Machine Learning
in Public Health:
A 3-day intensive workshop
July 8, 9 & 10, 2026
TIME: 9:00 am – 5:00 pm
Location: The Levy Library, Annenberg Building, Room 11-46
Icahn School of Medicine at Mount Sinai
Enter at: 1468 Madison Avenue
REGISTER TODAY!
Data is Everywhere. Insight is Rare.
From predicting disease outbreaks to identifying patterns in environmental exposures, Machine Learning (ML) is no longer a "future technology"—it is an essential tool for the modern health researcher. This workshop bridges the gap between raw data and actionable public health solutions.
Why this workshop?
- The Power of Prediction: Move beyond traditional statistics to build models that forecast outcomes.
- Competitive Advantage: Gain the technical literacy required for high-impact publishing and modern research grants.
- Transdisciplinary Application: Learn use cases ranging from disease diagnosis to climate-related health risks.
Learn by Doing. Leave with Results.
Led by Vishal Midya, PhD, this is a hands-on technical workshop. We bypass the "black box" of AI, teaching you the statistical foundations and the practical coding skills needed to conduct independent research.
You should have some proficiency in R and R Studio.

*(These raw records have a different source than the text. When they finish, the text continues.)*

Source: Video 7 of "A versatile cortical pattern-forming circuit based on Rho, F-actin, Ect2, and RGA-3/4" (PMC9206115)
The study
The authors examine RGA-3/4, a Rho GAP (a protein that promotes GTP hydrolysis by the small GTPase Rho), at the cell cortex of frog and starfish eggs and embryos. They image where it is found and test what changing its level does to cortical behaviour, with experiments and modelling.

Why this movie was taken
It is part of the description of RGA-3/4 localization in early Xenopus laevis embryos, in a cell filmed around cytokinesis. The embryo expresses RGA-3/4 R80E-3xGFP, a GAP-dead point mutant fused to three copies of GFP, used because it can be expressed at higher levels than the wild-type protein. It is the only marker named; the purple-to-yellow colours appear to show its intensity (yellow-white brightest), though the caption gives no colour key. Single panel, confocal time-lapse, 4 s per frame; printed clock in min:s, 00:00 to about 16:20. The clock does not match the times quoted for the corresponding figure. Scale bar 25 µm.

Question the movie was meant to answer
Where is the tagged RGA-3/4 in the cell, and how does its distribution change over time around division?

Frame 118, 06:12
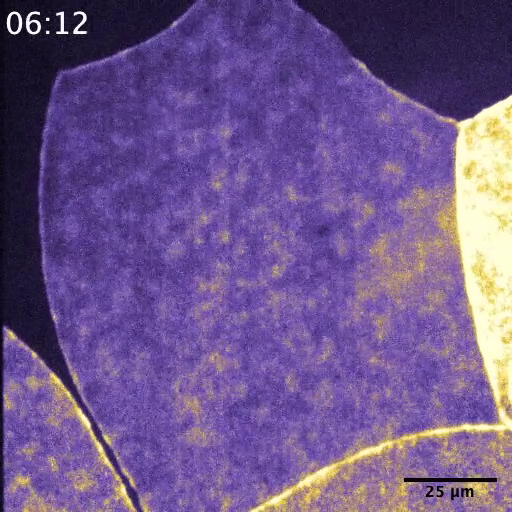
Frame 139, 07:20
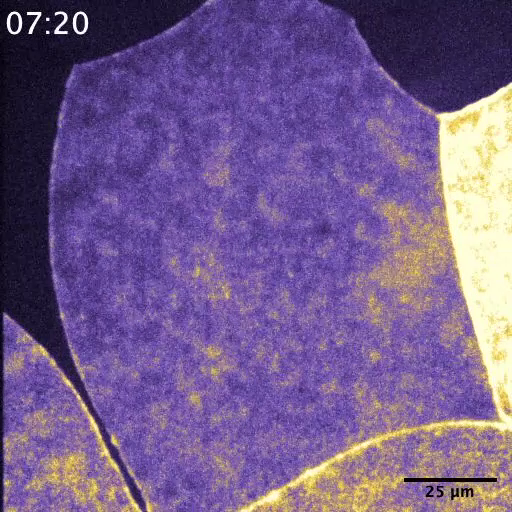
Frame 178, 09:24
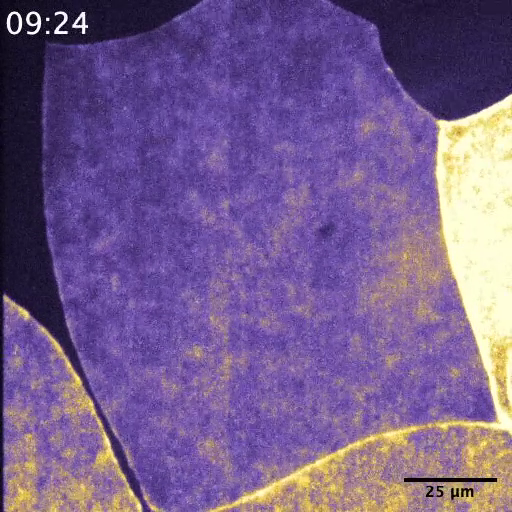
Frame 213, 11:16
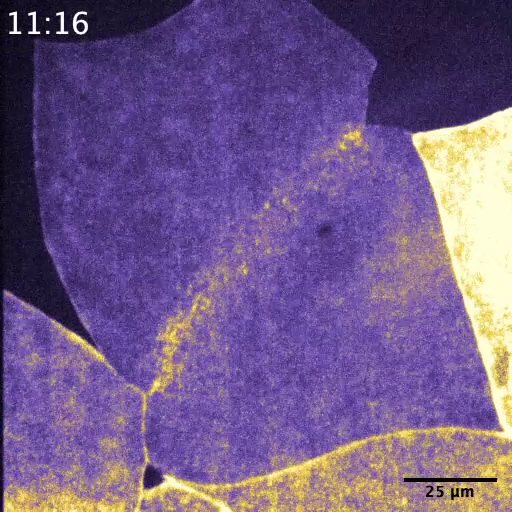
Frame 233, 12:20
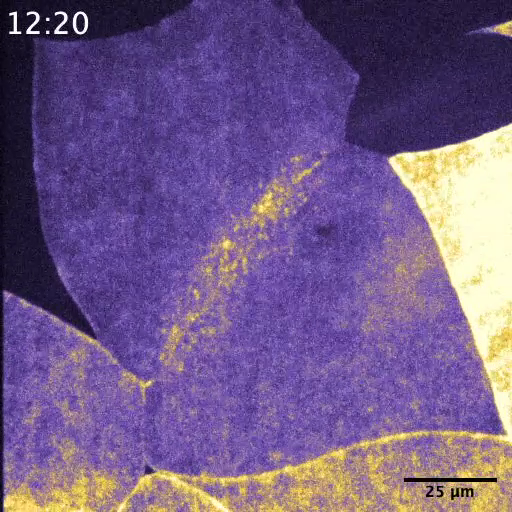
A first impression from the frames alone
An unlabelled cell may be dividing, seen only through labelled neighbours drawn into its furrow. Seen: the central cell's shoulder becomes angular from about 06:04 and points ever further into the dark region. From about 12:08 a thin labelled wedge enters the same region from the far side. The two approach, meet at about 14:56 and form a continuous line by 15:52 to 16:20, dividing the dark region into two compartments. The notes treated this as a neighbour's edge making a contact. Inference: it could be the complete outline of an unlabelled blastomere's cleavage, with labelled cells following both furrow ends, just as the lower-left neighbour follows the central cell's furrow. It would also explain the shoulder's outward movement as pull from outside. Two dark cells already separate, with labelled cytoplasm or membrane filling the gap, is the main alternative.

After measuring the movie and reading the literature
Invisible cell's division seen through its glowing neighbours
In one frog embryo movie, a dark patch is split into two rounded halves as labelled cells on either side are drawn toward each other, which is best explained by the division of a cell that carries too little label to be seen, although the division itself is not visible.

The test that would settle this, a membrane or DNA marker in the dark cell, cannot be run on a one-channel movie. What follows is one event, in which the division itself is inferred.

Cells in an early frog embryo stay attached, so a furrow can draw neighbours' edges inward. Here the central cell's border with a dark region is smooth in 16 of 16 samples up to 5.9 min (0-7 degrees), then kinks to 51 degrees by 6.7 min, inside the field; a control border stays at 7-15 degrees. A bright wedge enters from the opposite side at 11.6 min, and the tips close from 29.5 um at 12.6 min to 14.2 um at 15.0 min. A thin line then appears between them, and the lower half ends as a convex oval. The first reader's continuous line is wrong: a dark break of about 2 um persists in 8 of 8 late frames sampled.

The best reading is cleavage of an unlabelled or weakly labelled blastomere, about 75%. The main support is a positive control: in Video 6, where F-actin shows one dividing cell, neighbours make similar kinks and wedges at 2 of 2 furrow ends. A labelled wedge between daughters is also seen in Fig. 3C at 11:12. Injection at the two- or four-cell stage makes uneven label expected.

Several results count against it. In Fig. 3C at 04:52 both furrow ends show gaps, not closely following neighbours. The shoulder moves about 8 um in about 1.2 min with loss of edge label, which could be a local bulge or release. The event takes about 9 min and starts before the central cell's furrow. A glow step lies along the future line by 11.2 min, as two existing cells might give. The final line appears along about 10 um at nearly one time, so focus may contribute. Two existing dark cells remain the main rival (17%), because their border would be invisible. Medium is unlikely: the region is brighter than the left gap at each matched distance, although scatter contributes. 'Pull' was not measured.

The paper shows the outcome in Fig. 3B at 42:56 without comment and discusses Video 7 only for waves. Junction deformation and new contacts with neighbours during Xenopus cytokinesis are already stated in PMC5361196. What remains is a caution for this movie: part of the central cell's shape change probably has a cause outside it.

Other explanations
(1) Two unlabelled cells already present, labelled neighbours moving or protruding between them: about 17%. For: a dark-dark border is invisible here; early glow step; fast bulge. Against: no vertex on the shared border in 16 of 16 samples before 6 min; both compartments take rounded outlines.
(2) Medium or a gap: about 4%. Against: brighter than the left gap at every matched distance, and the halves bulge outward. For: display units are not linear, and the very bright neighbour scatters light into it.
(3) Focus change bringing deeper neighbour parts into the plane: about 4% as the whole cause. For: near-simultaneous final line. Against: it does not predict the kink at 6 min and the coaxial approach. It may contribute.
The faint band in the lower half stays nearly fixed in the image and is probably out-of-focus glow, so it is not counted as a furrow. The break of about 2 um could be a bridge or just a contact between two processes.

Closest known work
PMC5361196 (opened, passages; Xenopus embryo epithelium): nearest. It states that ring constriction deforms cell-cell junctions and leads to new junctions between daughters and with neighbours. Same process, divider visible, cadherin tension measured. Left as new: only that one unlabelled cell's division may be read from its labelled neighbours.
PMC9206115 (opened; source): Fig. 3A, 3C and Video 6 show the geometry around a visible divider.
PMC5357043 (opened, passages): general review of lateral membranes; background only.
PMC6562445 (abstract only): Dictyostelium 'midwife' neighbours cross the furrow; different system.
Herszterg 2013 and Guillot & Lecuit 2013 are cited in PMC5361196 and were not opened.

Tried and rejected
A quadratic-residual kink test was dominated by a second corner, and the wider turning-angle window by the same corner at 3.9-5.9 min; replaced by the x<395 window with a control border. Convexity defects were too noisy. The search for a pre-existing dark-dark border gave a glow step that cannot decide. Closure speed was not compared with Video 6, because 11 s/frame and the Fig. 3A times did not appear to agree when frames were matched by eye. Thin spikes in Video 5 could not be tied to a division. Withdrawn from the first version: that Fig. 3C daughters are unlabelled (they are dim and were labelled earlier), and that several neighbours cleave at once (only the central cell is seen to).

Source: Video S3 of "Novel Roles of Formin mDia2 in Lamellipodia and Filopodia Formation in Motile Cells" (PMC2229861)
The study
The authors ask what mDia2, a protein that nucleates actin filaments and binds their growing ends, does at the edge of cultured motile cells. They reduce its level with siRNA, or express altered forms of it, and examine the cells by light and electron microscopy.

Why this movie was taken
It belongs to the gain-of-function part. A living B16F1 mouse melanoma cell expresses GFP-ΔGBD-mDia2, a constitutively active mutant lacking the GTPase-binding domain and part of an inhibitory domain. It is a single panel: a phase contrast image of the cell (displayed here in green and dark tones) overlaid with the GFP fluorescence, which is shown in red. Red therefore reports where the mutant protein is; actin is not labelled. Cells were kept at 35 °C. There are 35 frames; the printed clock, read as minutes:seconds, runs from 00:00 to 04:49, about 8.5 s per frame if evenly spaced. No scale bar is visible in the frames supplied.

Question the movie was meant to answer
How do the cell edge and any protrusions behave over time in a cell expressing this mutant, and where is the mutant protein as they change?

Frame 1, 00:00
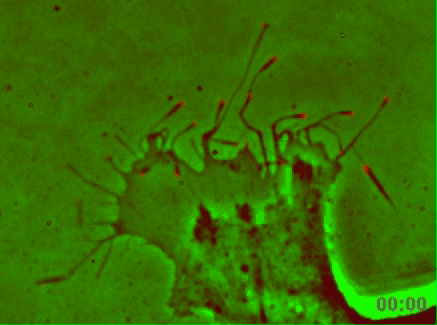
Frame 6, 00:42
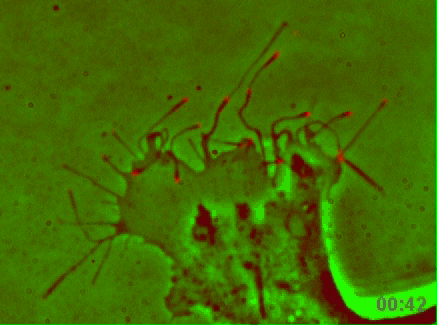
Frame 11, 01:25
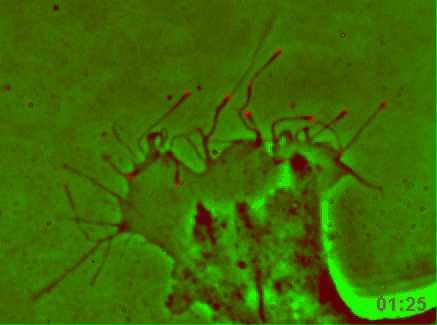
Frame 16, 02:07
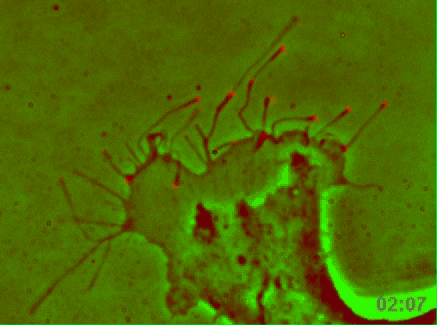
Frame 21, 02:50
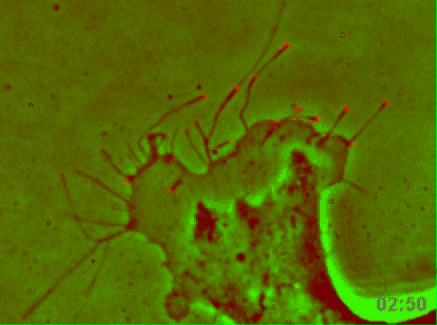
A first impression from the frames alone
A dense rod outside the main cell outline enters the cell with its mutant-marked end leading, the reverse of normal filopodial polarity. Frames show a thick rod whose mutant spot faces the cell. It reaches the margin by about 00:42 with its length similar, then its dense part disappears into the corner and leaves a thin tail. Barbed ends normally face a filopodium's distal tip and mDia formins sit on barbed ends (established), so this bundle is probably reversed inside its membrane tube (inference). It may have turned round, been nucleated backwards, or be the displaced core of another filopodium. The fast first phase fits sliding or pulling; the later phase with a nearly fixed far end could also be growth in front with loss behind.

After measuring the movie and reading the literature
A detached-looking rod heads back to its cell
In one melanoma cell, a single thick rod lying outside the cell carries a filament-growing protein on the end facing the cell, and that end moves back to the cell margin at about the speed at which such protrusions normally grow outward.

Whether this rod is truly reversed, and whether it grows or is pulled, cannot be tested here: that needs filament polarity, labelled actin and membrane, and a mark on the bundle. What follows rests on one rod in one cell. None of four other movies shows a second case, and most of those are weak tests.

Filopodia normally grow outward, with barbed filament ends, and any formin riding them, at the outer tip. Here a thick rod outside the margin has its bright mutant spot on the end facing the cell. The raw fluorescence panel of Fig 6C shows the same, while other free clubs carry theirs at the far end. Drift is negligible. The observation is real.

Before the spot touches an older one (frames 1-5), the marked end advances at 4.15 um/min while the dense rear follows at 2.3-2.8, so the dense part lengthens by 16-21%. Against growth, the span to the faint tail end stays constant (6.09 to 6.02 um), and the half-maximum length is almost flat until frame 4; sliding plus refocusing could give this. The rod also pivots by about 15 degrees. Its speed matches the paper's outward growth rate, median about 4.2 um/min. Eighteen other tracks here reached at most 2.6, but the tracker did not list the rod itself, so that comparison is weak.

A faint thread runs from the marked end to a neighbouring filopodium's stalk, and its meeting point slides towards the cell. At the margin the spot merges with an older one and fades within about 40 s; entry deep into the cell is not shown. The outer end rests by a static speck, then swings free and shortens.

I favour a usual club bundle with its formin end towards the cell, growing as it loses its rear (about 45%). The paper shows treadmilling in such clubs, tapered rears, and one club with a thin extension beyond its blunt end. Passive pulling (30%) and a folded flexible filopodium (17%) remain open; a neighbour does arch back.

Fig 6C prints the rod, but no passage found discusses it; several figures unrelated to this video's panel were not opened. The nearest other paper opened, PMC2910478, reports B16F1 filopodia moving inward as bundles, without a formin-marked leading inner end. What is left as new is that single orientation and approach, an unrepeated case of known club filopodia.

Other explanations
1. Passive pulling or sliding of the rod along the thread, or zipping along the neighbour's stalk: about 30%. For: faint-tail span constant, meeting point moves to the cell, rod pivots. Against: dense body lengthens 16-21% in frames 1-5 and dense rear lags; focus could explain this.
2. A normal-polarity flexible filopodium, folded or arched so its tip points at the cell: about 17%. For: the paper calls these filopodia very long, flexible and unattached, and a neighbour arches with its spot by the margin. Against: no stalk is seen leaving the outer end and that end swings free from frame 20; it could have broken or been out of focus earlier.
3. A broken-off fragment touching by its tip: about 6%. For: looks detached. Against: the thread, and later continuity with the margin; neither proves shared membrane.
4. Overlay, drift or repeated-frame artefact: under 2%. Drift is negligible and the raw GFP panel agrees. The frame 22 red drop is after the event.
5. A filopodium of another cell: under 2%; none is visible on that side in the movie or Fig 6C.

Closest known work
Nearest: PMC2229861 (opened, source): same mutant, same clubs, treadmilling; the growth described is outward. Left as new: one club with its mutant-marked end facing and approaching the cell, shown in Fig 6C but not discussed in passages found.
PMC2910478 (opened): B16F1 lateral filopodia move along the edge or towards the cell body, merge, and some are pulled into the transition zone. Differs: no formin mark, no free rod.
PMC8960877 (opened): filopodial shafts twist, buckle and flow rearward. Differs: no formin-marked leading inner end in passages read.
PMC13578904 (opened): actin in pulled axonal nanotubes retracts to the base without myosin II. Differs: pulled tubes, neurons, no formin mark.
PMC10047565 (opened): B16-F1 filopodia and mDia2; no reversed rod in passages found.
PMC6689027 and PMC9727120 (not opened, abstracts only): formin-dependent filopodial adhesion; mixed actin polarity in lamellipodia.

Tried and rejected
Drift, overlay shift and spliced frames as causes (rejected). Constant rod length: not settled, because the dense part grows 16-21% in frames 1-5 but the faint-tail span does not. Fast motor pulling as a necessity (not needed, since speed matches published outward growth). Comparing with other tips in the movie (weak: 18 tracks, maximum 2.6 um/min, but the tracker failed to list the rod). Following the spot into the cell (failed: merges and fades). Outer end pinned throughout (rejected: it moves in frames 1-5). Rod profiles to separate sliding from growth (too noisy).

- Technical Requirements: While we focus on making ML accessible, this is a "keyboard-on" workshop. Participants should have:
Curriculum Highlights
- Regression & Classification: The foundations of predictive modeling.
- Tree-Based Methods: Master Random Forests and decision trees.
- Supervised Learning: Discover hidden clusters in population health data.
- Feature Engineering: Learn to prepare "messy" real-world data for high-performance models.
Learning Objectives
By the end of this workshop, participants should be able to:
- Build basic machine-learning models to solve public health problems.
- Have an advanced understanding of machine-learning methods, specifically when to use one and when not to use one.
- Understand the statistical underpinning of the models and how they can be modeled to address a public health problem.
- Have the knowledge and skill sets to develop and conduct their machine learning research projects independently.